During the indexing process an address is also calculated using the first feature found for each level. Where an is_in value is provided it is used to filter the address.

Building indexing

Buildings, houses and other lower than street level features (i.e., bus stops, phone boxes, etc.) are indexed by relating them to their most appropriate nearby street.

The street is calculated as:

  1. The street member of an associatedStreet relation
  2. If the node is part of a way:
    1. If this way is street level, than that street
    2. The street member of an associatedStreet relation that this way is in
    3. A street way with 50/100 meters and parallel with the way we are in
  3. A nearby street with the name given in addr:street of the feature we are in or the feature we are part of
  4. The nearest street (up to 3 miles)
  5. Not linked

All address information is then obtained from the street. As a result addr:* tags on low level features are not processed (except as above).

For interpolated ways simple numerical sequences are extrapolated (alpha numerical sequences are not currently handled) and additional building nodes are inserted into the way by duplicating the first (lowest) house number in the sequence.

Search algorithm

TODO

Wikipedia

 createdb wikipedia

Edit settings/local.php to add the database dsn.

Edit utils/import_wikipedia.sh to set the psql command.

 mkdir wikipediadata
 cd wikipediadata
 ../utils/importWikipedia.php --create-tables
 ../utils/import_wikipedia.sh
 ../utils/importWikipedia.php --parse-articles

import_wikipedia.sh will take on the order of 24 hours to run, importWikipedia.php --parse-articles will take several days to run Scores

Scores are calculated using the number of table references to the article from other wikipedia articles.

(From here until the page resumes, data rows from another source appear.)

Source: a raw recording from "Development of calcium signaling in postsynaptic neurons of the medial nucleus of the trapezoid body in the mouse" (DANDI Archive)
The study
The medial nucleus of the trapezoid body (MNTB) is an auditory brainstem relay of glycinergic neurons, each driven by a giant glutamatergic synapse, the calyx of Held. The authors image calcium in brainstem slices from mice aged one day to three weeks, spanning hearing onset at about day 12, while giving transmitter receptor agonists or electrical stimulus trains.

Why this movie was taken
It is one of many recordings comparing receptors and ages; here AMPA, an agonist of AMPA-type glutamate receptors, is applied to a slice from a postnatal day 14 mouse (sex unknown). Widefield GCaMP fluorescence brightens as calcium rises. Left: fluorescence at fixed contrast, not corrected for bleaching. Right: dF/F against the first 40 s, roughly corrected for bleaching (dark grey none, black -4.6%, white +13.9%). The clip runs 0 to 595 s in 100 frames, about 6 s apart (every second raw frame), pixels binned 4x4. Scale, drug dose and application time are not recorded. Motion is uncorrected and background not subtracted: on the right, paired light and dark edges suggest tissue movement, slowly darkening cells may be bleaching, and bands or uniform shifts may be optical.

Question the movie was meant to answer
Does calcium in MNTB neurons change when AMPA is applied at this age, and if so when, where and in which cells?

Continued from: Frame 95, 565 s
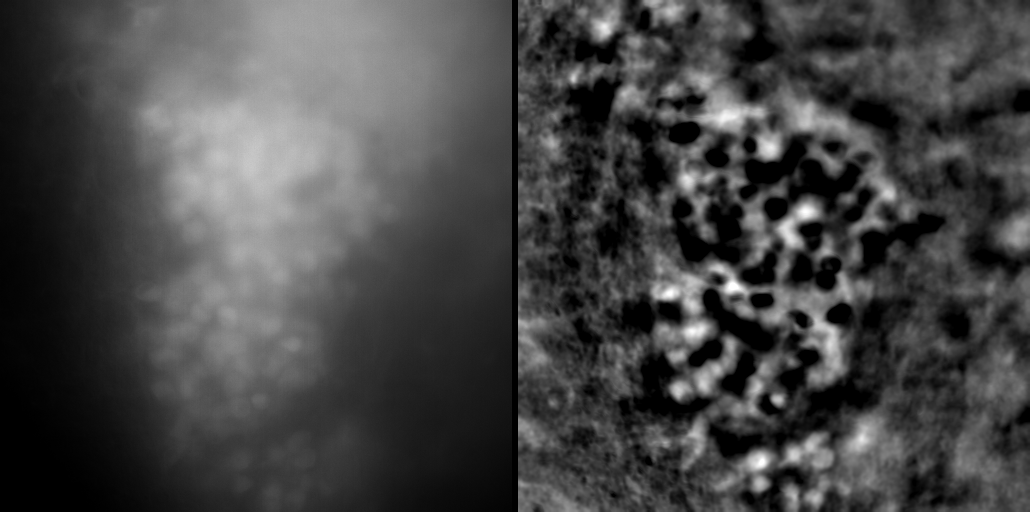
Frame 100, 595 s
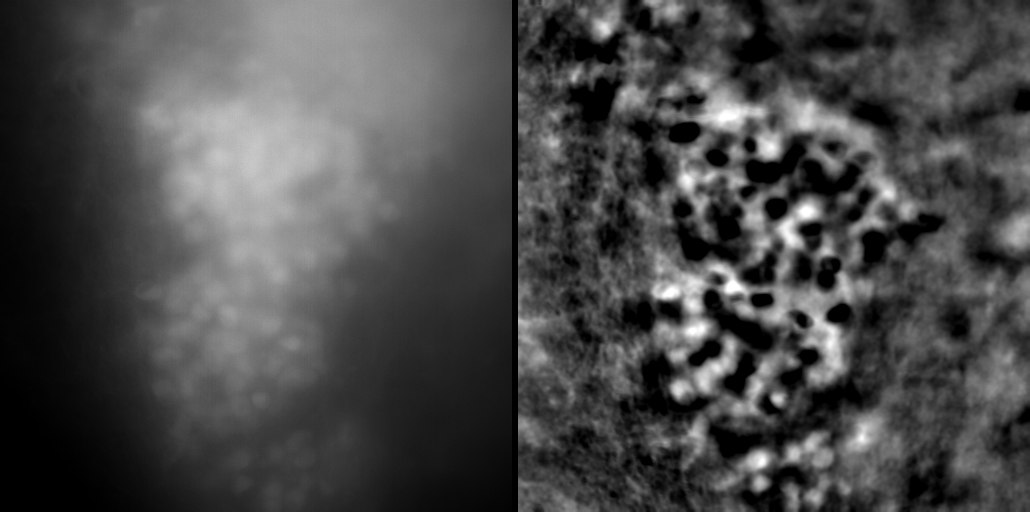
Single MNTB cells, not the population, change calcium at the end of the recording. A cell near the waist of the nucleus gains nearly 2% more over its surroundings between 565 and 595 s, becoming a bright disc; calcium is possible, but the cell may also be coming into focus. The cells that rose earlier continue to lose contrast. The tissue beyond both ends dims at 571 s and recovers by 577 s, another optical swing, while the gaps between somata finish marginally lighter.

Over the whole movie, the best candidate response to AMPA is the diffuse rise beside the nucleus that began at 156 s and peaked near 5% at 168 s. The nucleus changed by only 1 to 2%, more in the gaps than in the somata. Single cells rose later, from 409 s, at staggered times.

A large, shared rise of the in-focus somata is therefore unlikely in this P14 slice. Fast receptor gating, potassium conductances, buffering or uneven drug access could explain this, and progressive drift and defocus lowered the sensitivity throughout. Without a recorded application time or a blocker, neither the diffuse rise nor the late single-cell rises can be assigned to AMPA with certainty.

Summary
MNTB principal neurons receive glutamate from the calyx of Held and fire, releasing glycine onto their targets. Bath AMPA should open the same receptors directly. Calcium could then enter through voltage-gated channels and any GluA2-lacking receptors, while buffers, pumps and exchangers oppose it.

At 0 s a wedge of bright somata was at apparent rest. The slice drifted and the somata lost focus, fastest early but throughout the movie, leaving dark dF/F shapes that mark baseline positions. At 132 s the brightest soma flashed alone for one or two frames. From 156 s the tissue on one flank and beyond the broad end brightened, peaking about 5% up at 168 s and fading over the next 90 s; the nucleus changed by 1 to 2% and the opposite flank hardly at all. Straight-edged bands beyond both ends switched up and down throughout and are optical. From 409 s, single cell bodies rose by about 2 to 5% at staggered times.

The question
Calcium probably does change, but mainly beside the MNTB rather than in its in-focus somata. The diffuse rise begins between 150 and 156 s, when two other P14 slices in this dataset given AMPA begin to rise (about 140 to 160 s). Unlike the band swings, it appears in rows the bands do not reach, differs between the two flanks, and persists. In those other slices, somata and neuropil rise together by about 10%; here the somata gain about 1%, less than the gaps between them, so a principal-cell response is weak or hidden. Three cells in the narrower half of the nucleus start at about 409, 421 and 445 s, and one at the edge of the broad end at 469 s; their identity is not marked. Uneven drug access, fast-gating receptors (PMC6961283), defocus or the display floor may explain the weak nuclear response. Without an application time or a vehicle control, the link to AMPA remains probable, not proven.

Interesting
First, single cells load calcium one after another, beginning more than four minutes after the diffuse rise. Each takes about 20 to 30 s to peak; two fall back within about two minutes, one halves within a minute, and one stays raised to the end. Delayed calcium loading in depolarized or stressed neurons is possible, as is spontaneous activity (fairly confident in calcium, low confidence in cause). Repeating with an AMPA receptor blocker, a vehicle control and a viability dye would separate them.

Second, the brightest soma's transient at 132 s precedes the diffuse rise and recovers within about 12 s. It is probably spontaneous calcium entry (moderate confidence), since the slice did not jump. Blocking sodium channels and calcium channels before drug application, with faster imaging, would test its source. Its lasting light dF/F patch instead grows with the drift, while the raw soma fades into its surroundings.

Third, small rounded cells beyond the narrow end gain contrast gradually from the first minutes, while somata in the broad half lose about 40% of their local contrast. The focal plane is therefore probably changing through tissue; mechanical settling is simpler than AMPA-driven swelling because drift began at once (low confidence in swelling). Volumetric imaging of a calcium-insensitive marker during vehicle and AMPA would distinguish them, and cell-type markers would show whether these cells belong to the MNTB.

The importance value is calculated as log(totalcount)/log(max totalcount); i.e.,:

 update wikipedia_article set importance = log(totalcount)/log((select max(totalcount) from wikipedia_article))

Unfortunately this includes ALL links to an article including navigation links (see bottom of http://en.wikipedia.org/wiki/Pinellas_County,_FL for an example). These navigation boxes significantly increase the scores of articles included and need to be removed from the count. This reparsing all wikipedia articles as part of the import instead of using the pagelinks db dumps.